Potter needed him. What tosh. There were plenty of his old Hogwarts lackeys hanging around - it seemed that despite the events after the war, remarkably few of their year managed to get out of the country (except Pansy, but Draco didn’t like reminding himself that she wasn’t around anymore). To illustrate how little he thought of this notion, Draco sniffed disparagingly and pretended to investigate his cuticles.
It was Potter’s next words that made him freeze.
Draco was used to that sentence. When those laughable Ministry trials rolled out after the war, thugs like Potter and his ilk enjoyed dropping by the Manor unannounced. On Ministry orders, they’d say, chewing Droobles like cows, we’ve to search the premises. Time and again, the same image: Draco and Narcissa, standing stiffly in the entrance hall, angled toward each other; Lucius, nearly comatose in anger, staring in mute fury at the enormous painting of his own father, Abraxas, who peered down his long nose at the half-bloods and muggleborns traipsing across the authentic Persian rug, lugging heirlooms and artefacts, dropping the silver on the flagstones, tripping on the stairs. It was on Ministry orders that had Draco rounded up ever few years and brought into the black tiled interrogation rooms of the Department of Mysteries or even the Auror Office, sitting straight-backed as various Ministry dregs tried to pry non-existent “information” out of him. The first few times he fed the funny stories about Pansy in France; as the years wore on, he allowed silence to descend gravely upon him like a shroud.
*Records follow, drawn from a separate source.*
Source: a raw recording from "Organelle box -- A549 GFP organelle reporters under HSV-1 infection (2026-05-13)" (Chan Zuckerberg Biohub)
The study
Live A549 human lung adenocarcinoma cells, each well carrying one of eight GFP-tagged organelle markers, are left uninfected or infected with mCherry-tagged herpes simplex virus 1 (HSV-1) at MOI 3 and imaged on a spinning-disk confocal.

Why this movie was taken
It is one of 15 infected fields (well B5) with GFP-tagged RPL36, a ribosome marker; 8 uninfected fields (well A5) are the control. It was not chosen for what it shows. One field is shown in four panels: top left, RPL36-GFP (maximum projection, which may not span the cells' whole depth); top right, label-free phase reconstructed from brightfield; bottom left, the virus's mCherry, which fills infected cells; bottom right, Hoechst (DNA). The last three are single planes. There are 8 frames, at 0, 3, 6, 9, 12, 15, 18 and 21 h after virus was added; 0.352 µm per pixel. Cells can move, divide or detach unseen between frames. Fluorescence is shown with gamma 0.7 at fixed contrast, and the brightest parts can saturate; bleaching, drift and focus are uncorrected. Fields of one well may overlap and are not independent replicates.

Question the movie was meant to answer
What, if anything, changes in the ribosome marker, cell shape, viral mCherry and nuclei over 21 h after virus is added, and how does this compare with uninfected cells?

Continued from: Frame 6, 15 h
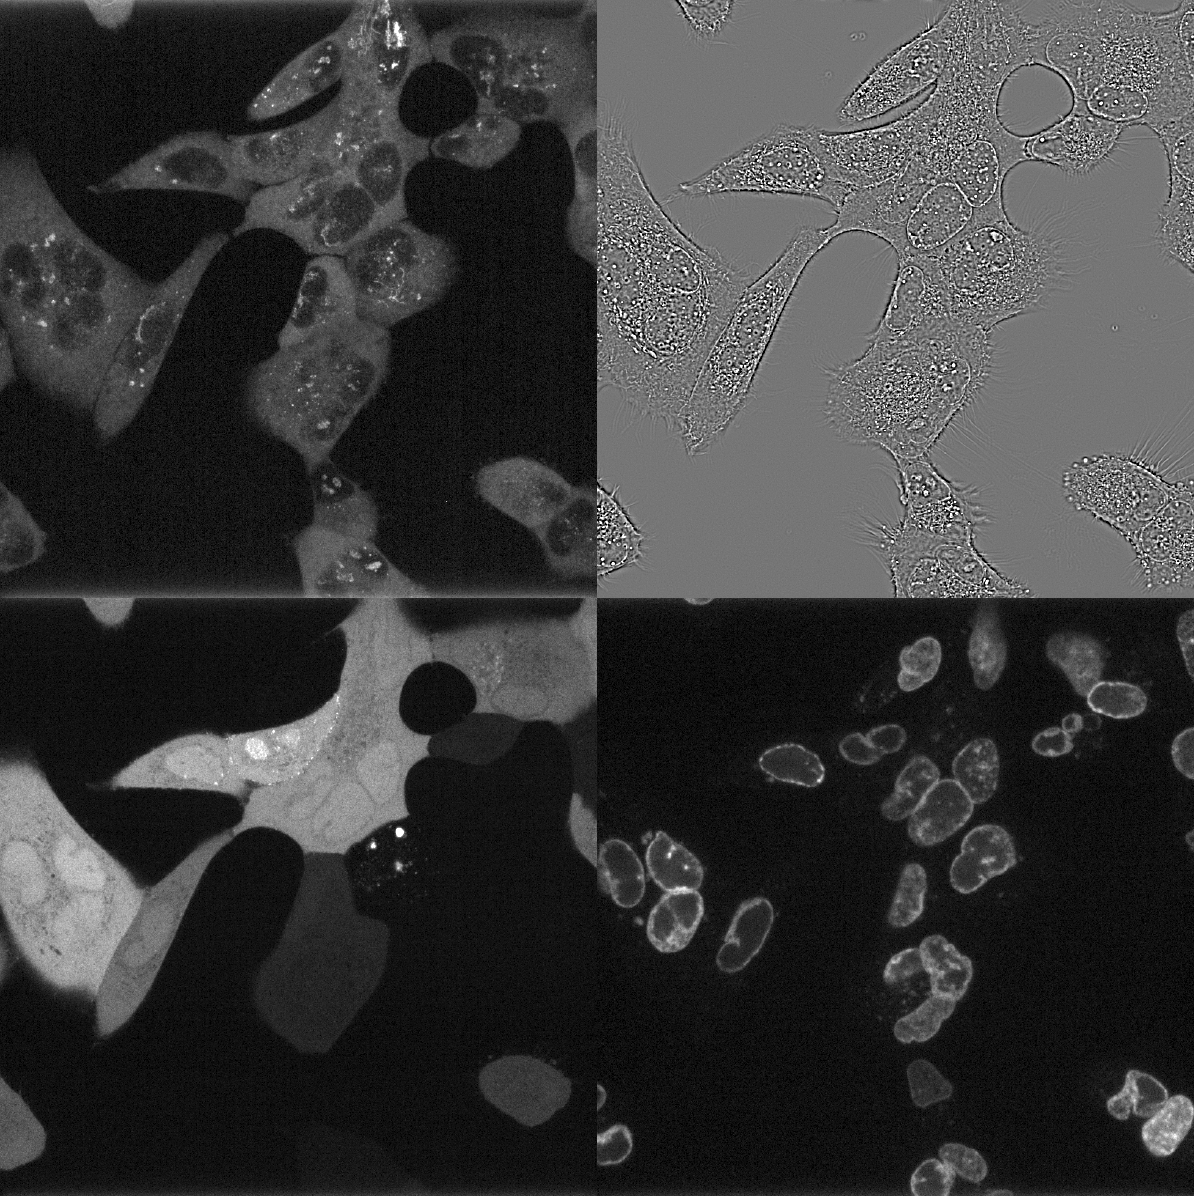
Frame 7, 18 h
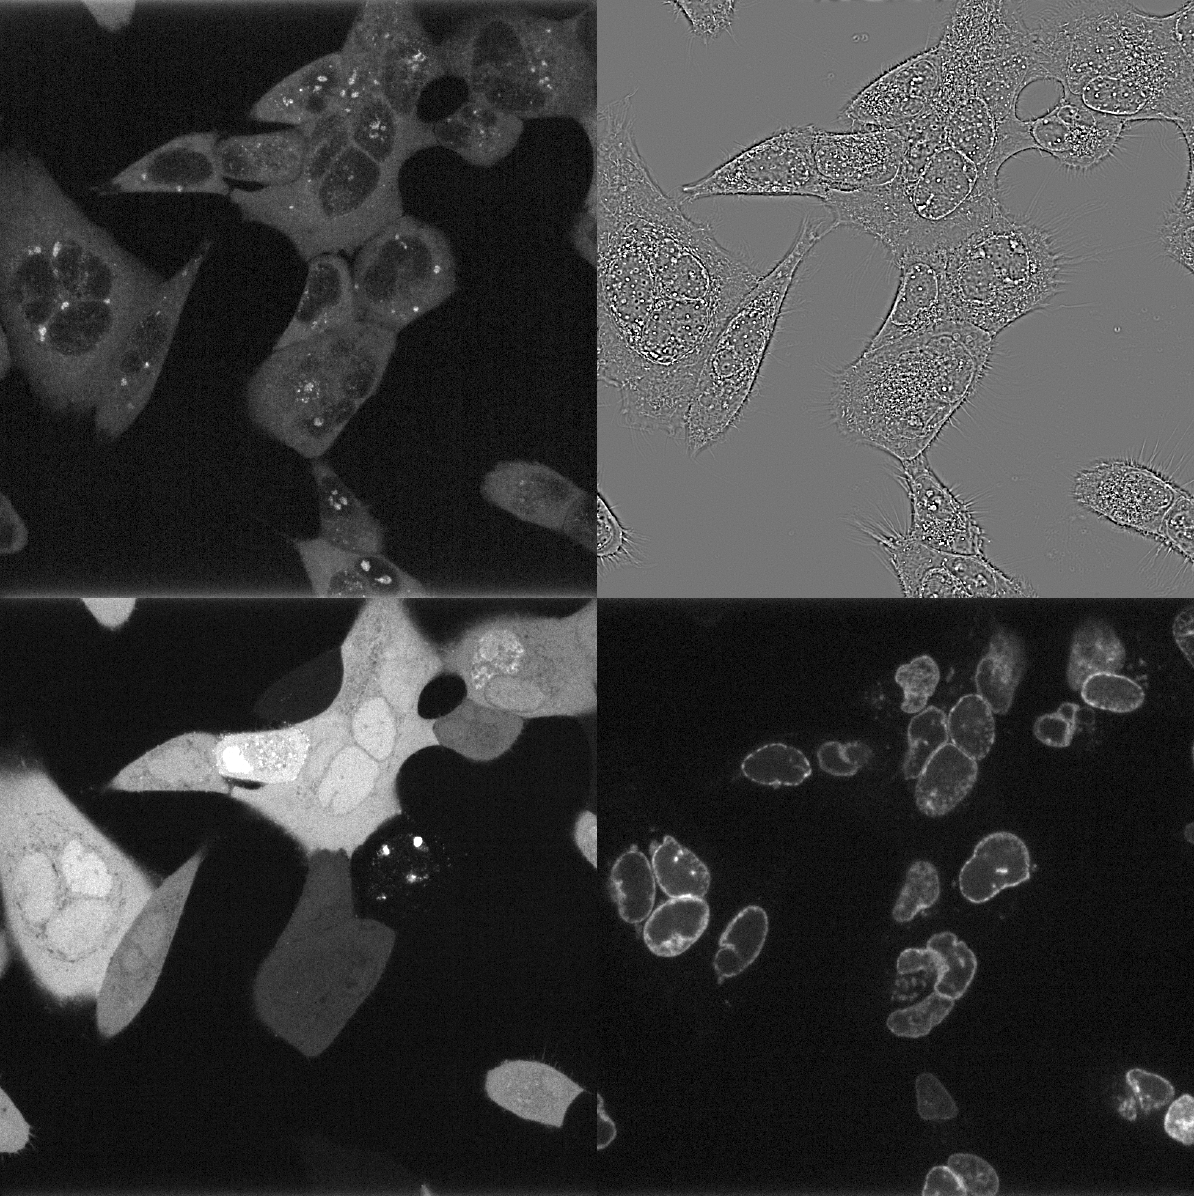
Infection is now reaching its late stage: the viral reporter keeps rising and nucleoli give way across most nuclei. In the central syncytium, mCherry remains brighter in the nuclei than in the cytoplasm, while RPL36-GFP has largely lost its nucleolar clumps, leaving dark interiors and scattered puncta. The left mass shows the same loss, with coarse puncta at nuclear margins. The cytoplasmic pool persists but looks dimmer; uninfected cells also dim over these hours, so bleaching could explain most of it.

The cell beside the pointed one has contracted into a compact block, opening a gap from the syncytium. Its mCherry is saturated beside granular signal and its nucleus is shrunken, suggesting late cytopathic collapse. The elongated cell has also withdrawn its tip from the centre.

The cell with bright nuclear foci still lacks diffuse reporter, yet its chromatin is now a clear rim and its nucleolus is gone, so weak mCherry does not mean weak infection. The upper-left cell has gained faint mCherry but keeps a sharp border against the syncytium, so it has probably not fused. The bottom cell has very little mCherry and keeps bright nucleolar clumps in one nucleus while the other's chromatin is marginated. The small cell just above it has no detectable mCherry, even chromatin and compact, round nucleoli, making it the field's best internal comparison.

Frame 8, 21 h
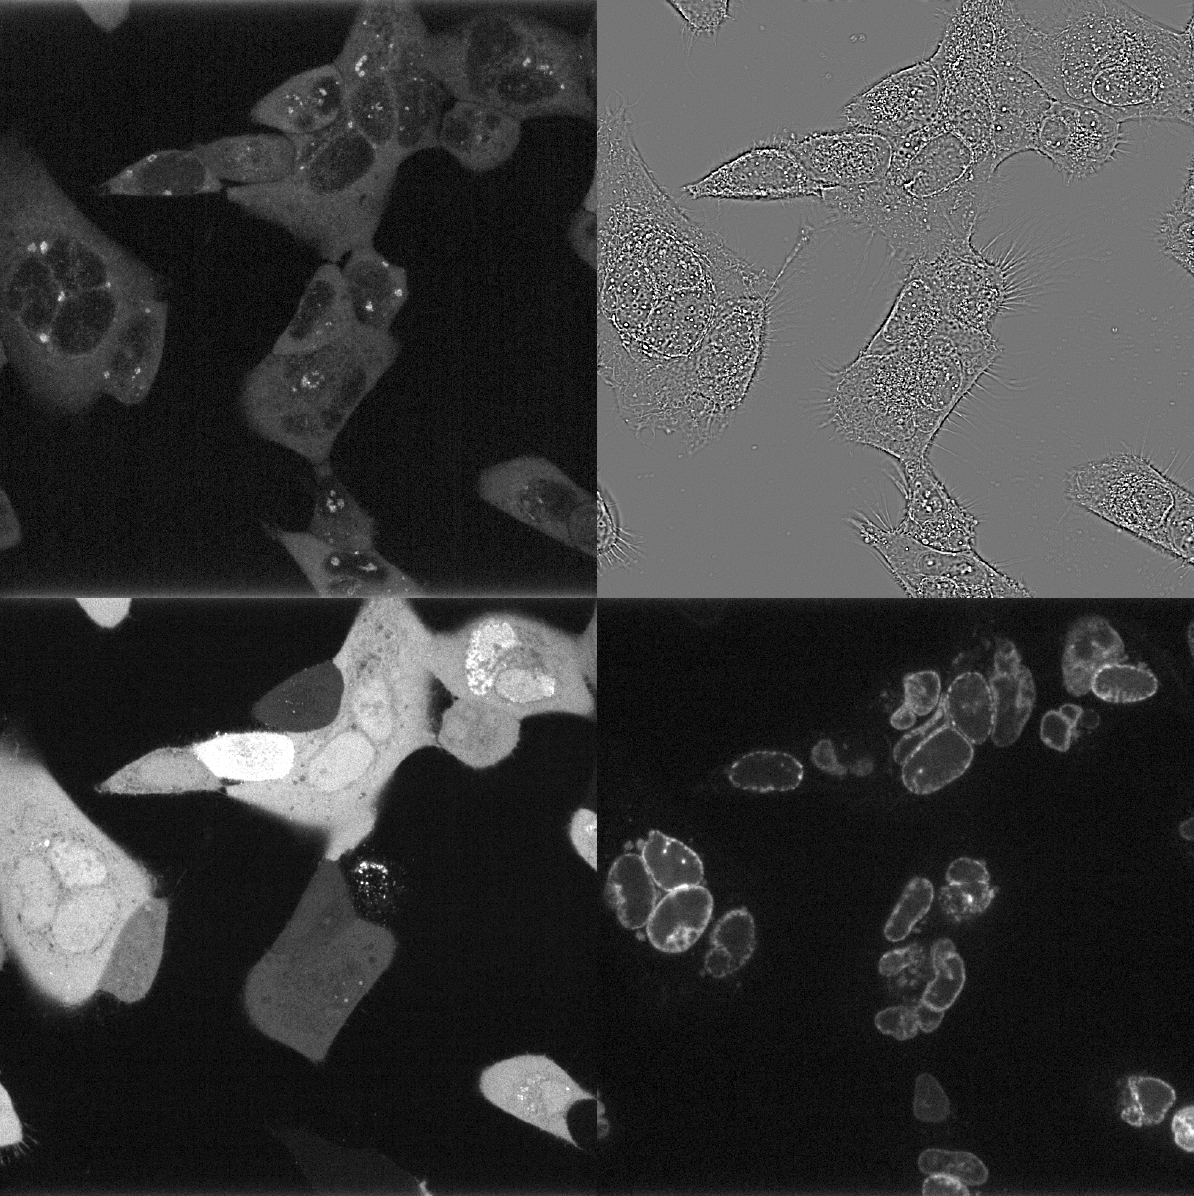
Infection is now mainly dismantling cell architecture, with cells yielding at different rates. The cell with bright nuclear foci has shrunk, its large rimmed nucleus has become a small lobed, clumped one, and its foci have broken into many finer puncta. It still lacks diffuse mCherry, so it may be dying without ever filling with reporter. The elongated cell has rounded against the left mass, trailing a long retraction fibre, yet its distinct mCherry level argues against fusion.

The cell beside the pointed one is now mCherry-saturated throughout with faint, broken Hoechst, but it remains attached. In the upper-right mass, coarse mCherry granules cover and flank one nucleus, perhaps viral assemblies or reporter aggregates. The central syncytium has small mCherry-excluding spots, possibly vacuoles.

Most marginated nuclei lack nucleolar RPL36-GFP, while the cytoplasmic pool persists. The upper-left cell, now moderately mCherry-positive, and the bottom cell, still faint, keep nucleolar clumps; the small cell above the bottom one stays reporter-negative with compact nucleoli and even chromatin. Uninfected fields at 21 h are nearly confluent, with compact nucleoli, few rimmed nuclei and no mCherry, so nucleolar loss, margination and retraction go with infection rather than with 21 h of imaging.

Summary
RPL36-GFP follows large-subunit assembly: the protein concentrates in nucleoli, then joins the cytoplasmic ribosome pool. At 0 h these A549 cells have compact nucleoli, mostly smooth nuclei and broad attachments. By 6 h many nucleoli are jagged or broken into clumps and some cells are retracting, with no clear mCherry.

Viral mCherry and a rim of displaced Hoechst are evident in a few cells at 9 h and spread by 12 h. HSV-1 replication compartments are known to displace chromatin this way and enlarge nuclei [PMC5378911]. A left-edge mass shares one mCherry level by 9 h and a central one by 12 h, which suggests fusion, probably driven by viral glycoproteins.

From 15 to 21 h mCherry rises, and most marginated nuclei lose their nucleolar clumps while RPL36-GFP puncta remain. The cytoplasmic pool persists, though dimmer. Ribosome assembly sites thus appear to be disrupted before the pool is lost, although the movie does not measure synthesis or translation. Other work finds that HSV-1 separates ribosome biogenesis factors from rRNA and depletes ribosomal subunits [PMC12204162]. By 21 h some cells have contracted, while one small cell without mCherry keeps compact nucleoli and even chromatin.

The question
Infected and uninfected fields differ clearly. In this field, the typical largest nucleolar clump per nucleus shrinks from about 18 µm² (0 h) to 14 (6 h), 8 (12 h) and 4 (21 h); two other infected fields end near 5, while three uninfected fields stay at about 12 to 22. The 6 h difference is modest in size and clearer in shape. Nuclei with a brighter Hoechst rim than centre rise from none to about 90% here (55 to 82% in the other two), against 6 to 11% in controls.

Cells cover about 67% of this field at 0 h, 75% at 3 h and 53% at 21 h; uninfected sheets go from about 70% to 98% and gain nuclei. mCherry is absent at 0 h, detectable at 9 h and strong but uneven at 21 h, and never appears in controls. Cytoplasmic RPL36-GFP falls by about 36% here (39 to 41% in the other infected fields) but also by 16 to 29% in two controls and 35% in the third, so most of it is probably bleaching, and a true loss of ribosomes is unproven.

The fields come from one infected and one control well and may overlap, so they are not independent replicates.

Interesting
1. Nucleoli reorganise by 6 h, before clear mCherry, and uninfected cells imaged alike do not follow. Early viral activity might alter rRNA transcription or processing; a response to the inoculum is the main alternative. I am confident of the change, less so of its cause. Pulse-label rRNA and stain for ICP4, with inactivated virus and with acyclovir to separate entry effects and effects needing viral DNA replication.

2. One cell beside the central syncytium carries mCherry foci inside its nucleus from 12 h without diffuse signal, yet its chromatin clears and its nucleolus disappears before its nucleus shrinks. Infection may be stalled or express the reporter poorly; alternatively, the foci are aggregates. Confidence is moderate that reporter level misses its stage. Stain for ICP8 and capsid protein, and use electron microscopy.

3. Some cells touching syncytia, including the pointed and upper-left ones, keep sharp mCherry borders to 21 h, and in the lower column a RPL36-GFP edge persists where mCherry shows no step. Cells may resist fusion, perhaps through differences in receptors or viral glycoprotein, or join through openings that pass mCherry faster than ribosomes. The borders are clear, the reasons guesses. Photoactivate a cytoplasmic tracer, stain nectin-1 and gB, and block gD or gB.

Ministry orders. Draco should have that tattooed somewhere. Maybe on his arse.
“How typical of an Auror to resort to threats,” Draco remarked, the words so crisp and icy they snapped on his tongue. “It is indeed reassuring that the DMLE has not changed under your management. How revolutionary of you.”
He turned on his heel and went behind his desk, gathering his traveling cloak and sweeping it around his shoulders in a single motion. Draco’s hands did not tremble on the fastenings. He only felt the cold, dull anger pound in his jugular, his chest. The world was distant. He felt himself slip behind that opaque wall that had protected him in those tender, frightening months of 1998. Staring blankly at walls as Nagini slithered heavily across the floor. The Dark Lord’s patronising laugh. Ministry orders.
Draco pulled out his wand and extinguished the candles, plunging the office into semi-darkness. Twilight pressed against the windows: a sliver of moon was glimpsed behind slow-moving clouds. And below that, curling out of the Forest like tentacles from the deep, the endless fog.
He did not look at Potter. “Follow me.”
The words make Draco bristle, as Harry assumed they would. This isn’t the first time his family has been under Ministry eye like this - it’s not even the first time Harry himself had done the orders. It’s the truth, after all. Hermione had told him to come here herself - and she’s the Minister of Magic. The biggest title there was in this world, from a political stance. Harry might’ve come on his own anyway... but he now could claim Ministry orders without lying.
Malfoy, however, doesn’t seem thrilled with the notion. No surprise there. He’s icy in his reply, which might’ve phased Harry a long time ago. Caused anger to rise in him because this is Draco Malfoy. Now, however, he hardly blinks. Most people aren’t exactly nice to Aurors whenever they come around questioning - Harry’s grown used to the tone Draco’s using with him. Not to mention, despite everything, Malfoy has kept out of the public eye for years. There have been such few call-ins about dark magic or suspicious activity surrounding Malfoy Manor lately that Harry is hardly worried about the former Death Eater.
He’s got bigger dark wizards to chase.
“It’s not a threat when it’s the truth,” Harry tells Draco breezily. In fact, Harry does want Draco, specifically. If there are dark magic remnants down by the forest, Harry needs someone who wouldn’t go running scared.
For a moment, Harry thinks that maybe Draco is denying him and that this will be harder than it seemed. However, the other man just grabs his cloak and Harry does what’s asked of him - he follows. One step behind Draco, though nearly next to him, they walk in near silence. Very few students are out this late - one of the reasons Harry had chosen this time - but the couple that notice him stare. At the scar - or the Auror robes - Harry isn’t sure. They might not even know who he is. It’s better that way, in fact. A world where the war is so far away from the world that these children weren’t even born yet. If he weren’t working, Harry might’ve smiled at the thought.
When he and Draco reach the Entrance Hall, Harry gives the other a glance. “What do you know about the fog?” he asks him. “Is it littered with magic? Dark?